Reproduce the records exactly, beginning with their first line and ending with the line that contains "Why this movie was taken", and output nothing more.

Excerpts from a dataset
○ ○ ○ ○ ○ ○ ○

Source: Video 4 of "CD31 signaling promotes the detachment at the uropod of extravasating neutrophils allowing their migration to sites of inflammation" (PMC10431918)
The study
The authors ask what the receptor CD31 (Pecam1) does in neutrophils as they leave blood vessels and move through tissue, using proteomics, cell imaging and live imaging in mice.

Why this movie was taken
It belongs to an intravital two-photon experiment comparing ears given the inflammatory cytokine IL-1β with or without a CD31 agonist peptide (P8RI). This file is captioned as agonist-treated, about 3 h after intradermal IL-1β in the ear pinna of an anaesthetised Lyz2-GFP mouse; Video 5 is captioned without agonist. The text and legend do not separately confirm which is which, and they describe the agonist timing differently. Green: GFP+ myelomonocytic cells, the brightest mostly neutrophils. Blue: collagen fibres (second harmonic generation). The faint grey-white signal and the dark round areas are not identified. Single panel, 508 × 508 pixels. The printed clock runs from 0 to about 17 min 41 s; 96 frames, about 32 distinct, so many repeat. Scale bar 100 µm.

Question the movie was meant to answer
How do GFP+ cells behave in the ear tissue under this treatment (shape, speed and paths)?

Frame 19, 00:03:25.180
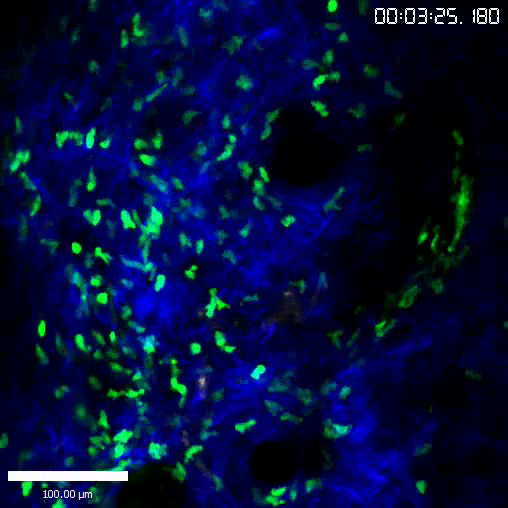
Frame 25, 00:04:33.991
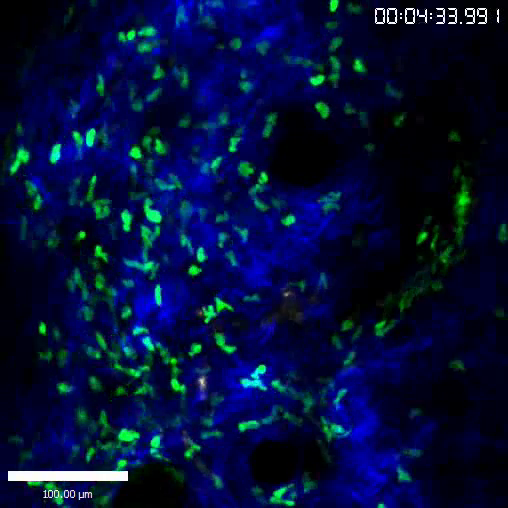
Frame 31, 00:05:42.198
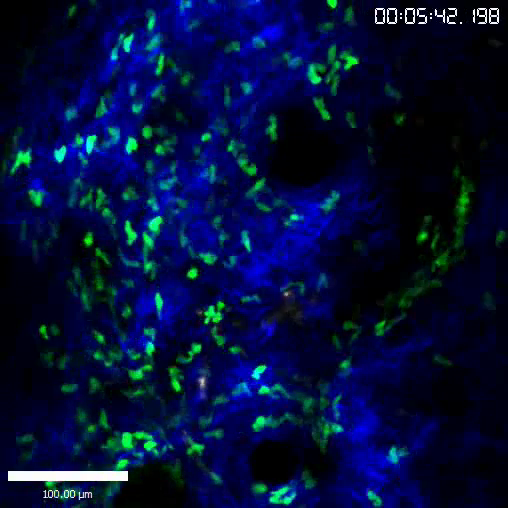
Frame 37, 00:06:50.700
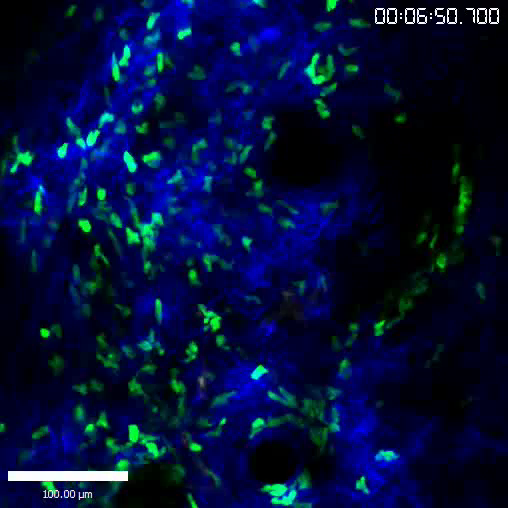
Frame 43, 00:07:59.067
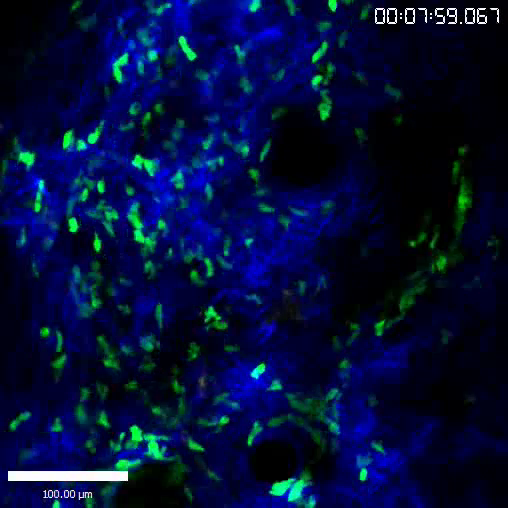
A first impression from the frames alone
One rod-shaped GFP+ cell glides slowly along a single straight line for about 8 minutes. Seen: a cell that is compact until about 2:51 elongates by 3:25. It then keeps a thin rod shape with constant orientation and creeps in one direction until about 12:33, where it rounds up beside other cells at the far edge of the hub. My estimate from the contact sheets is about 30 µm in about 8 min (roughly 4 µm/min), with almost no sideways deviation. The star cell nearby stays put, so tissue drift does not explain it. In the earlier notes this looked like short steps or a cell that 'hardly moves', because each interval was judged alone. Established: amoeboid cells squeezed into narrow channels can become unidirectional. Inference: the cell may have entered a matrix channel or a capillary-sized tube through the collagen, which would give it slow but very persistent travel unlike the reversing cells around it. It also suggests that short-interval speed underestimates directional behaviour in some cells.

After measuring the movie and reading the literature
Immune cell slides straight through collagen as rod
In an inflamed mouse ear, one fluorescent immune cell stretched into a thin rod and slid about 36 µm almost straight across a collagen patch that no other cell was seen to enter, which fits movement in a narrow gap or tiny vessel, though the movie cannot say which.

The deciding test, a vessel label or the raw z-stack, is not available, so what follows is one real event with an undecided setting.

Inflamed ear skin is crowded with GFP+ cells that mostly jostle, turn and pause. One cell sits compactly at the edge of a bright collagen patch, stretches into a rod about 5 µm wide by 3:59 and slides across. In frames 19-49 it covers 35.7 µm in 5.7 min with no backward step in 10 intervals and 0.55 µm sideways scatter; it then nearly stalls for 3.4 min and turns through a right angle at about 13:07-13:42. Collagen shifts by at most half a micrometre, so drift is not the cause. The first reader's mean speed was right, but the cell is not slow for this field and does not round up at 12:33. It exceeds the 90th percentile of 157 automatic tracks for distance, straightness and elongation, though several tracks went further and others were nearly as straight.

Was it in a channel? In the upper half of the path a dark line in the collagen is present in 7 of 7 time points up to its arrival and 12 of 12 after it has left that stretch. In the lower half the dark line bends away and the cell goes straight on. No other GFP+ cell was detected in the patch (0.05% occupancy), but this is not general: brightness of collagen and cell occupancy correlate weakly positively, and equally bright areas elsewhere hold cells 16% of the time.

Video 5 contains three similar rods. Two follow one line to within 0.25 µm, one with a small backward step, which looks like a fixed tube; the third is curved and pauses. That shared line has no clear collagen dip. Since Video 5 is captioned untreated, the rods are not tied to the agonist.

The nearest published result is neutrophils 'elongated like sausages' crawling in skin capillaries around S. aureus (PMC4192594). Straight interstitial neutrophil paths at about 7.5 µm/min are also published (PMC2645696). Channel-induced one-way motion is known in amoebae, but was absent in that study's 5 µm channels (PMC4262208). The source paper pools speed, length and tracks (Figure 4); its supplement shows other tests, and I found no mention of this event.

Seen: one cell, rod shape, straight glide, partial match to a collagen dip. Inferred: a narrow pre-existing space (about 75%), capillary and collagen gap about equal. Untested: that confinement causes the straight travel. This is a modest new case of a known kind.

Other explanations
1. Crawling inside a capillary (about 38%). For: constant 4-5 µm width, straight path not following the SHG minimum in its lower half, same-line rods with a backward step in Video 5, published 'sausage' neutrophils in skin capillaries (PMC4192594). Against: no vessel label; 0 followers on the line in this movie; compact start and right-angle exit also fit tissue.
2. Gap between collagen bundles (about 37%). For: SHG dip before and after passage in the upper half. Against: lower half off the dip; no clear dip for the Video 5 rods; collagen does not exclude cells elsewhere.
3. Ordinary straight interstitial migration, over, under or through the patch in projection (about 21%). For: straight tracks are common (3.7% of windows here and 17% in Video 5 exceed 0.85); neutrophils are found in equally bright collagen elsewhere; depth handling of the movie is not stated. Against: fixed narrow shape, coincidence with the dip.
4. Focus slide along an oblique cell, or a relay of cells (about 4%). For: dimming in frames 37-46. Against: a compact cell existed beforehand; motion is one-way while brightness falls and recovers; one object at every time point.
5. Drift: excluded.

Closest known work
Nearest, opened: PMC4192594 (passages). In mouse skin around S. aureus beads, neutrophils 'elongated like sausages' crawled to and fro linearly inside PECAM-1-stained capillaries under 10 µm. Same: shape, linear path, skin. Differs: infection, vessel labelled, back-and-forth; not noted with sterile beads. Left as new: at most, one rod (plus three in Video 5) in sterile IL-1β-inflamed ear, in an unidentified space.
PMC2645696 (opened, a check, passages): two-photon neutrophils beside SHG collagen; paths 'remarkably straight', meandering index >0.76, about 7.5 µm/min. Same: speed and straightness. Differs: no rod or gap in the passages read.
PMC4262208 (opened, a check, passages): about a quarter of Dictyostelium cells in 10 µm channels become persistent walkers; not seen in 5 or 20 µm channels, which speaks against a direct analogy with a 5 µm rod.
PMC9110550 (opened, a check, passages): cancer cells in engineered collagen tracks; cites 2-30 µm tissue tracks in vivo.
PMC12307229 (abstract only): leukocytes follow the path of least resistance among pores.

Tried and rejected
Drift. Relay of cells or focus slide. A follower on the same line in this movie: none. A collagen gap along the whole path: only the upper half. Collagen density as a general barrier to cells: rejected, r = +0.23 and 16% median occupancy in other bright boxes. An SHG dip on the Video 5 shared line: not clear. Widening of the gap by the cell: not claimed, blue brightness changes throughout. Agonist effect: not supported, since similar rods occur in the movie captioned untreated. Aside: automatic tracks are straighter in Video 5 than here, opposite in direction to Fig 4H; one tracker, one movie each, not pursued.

○ ○ ○ ○ ○ ○ ○

- _COMPLETED TASK_:
Source: Video 4 of "CD31 signaling promotes the detachment at the uropod of extravasating neutrophils allowing their migration to sites of inflammation" (PMC10431918)
The study
The authors ask what the receptor CD31 (Pecam1) does in neutrophils as they leave blood vessels and move through tissue, using proteomics, cell imaging and live imaging in mice.

Why this movie was taken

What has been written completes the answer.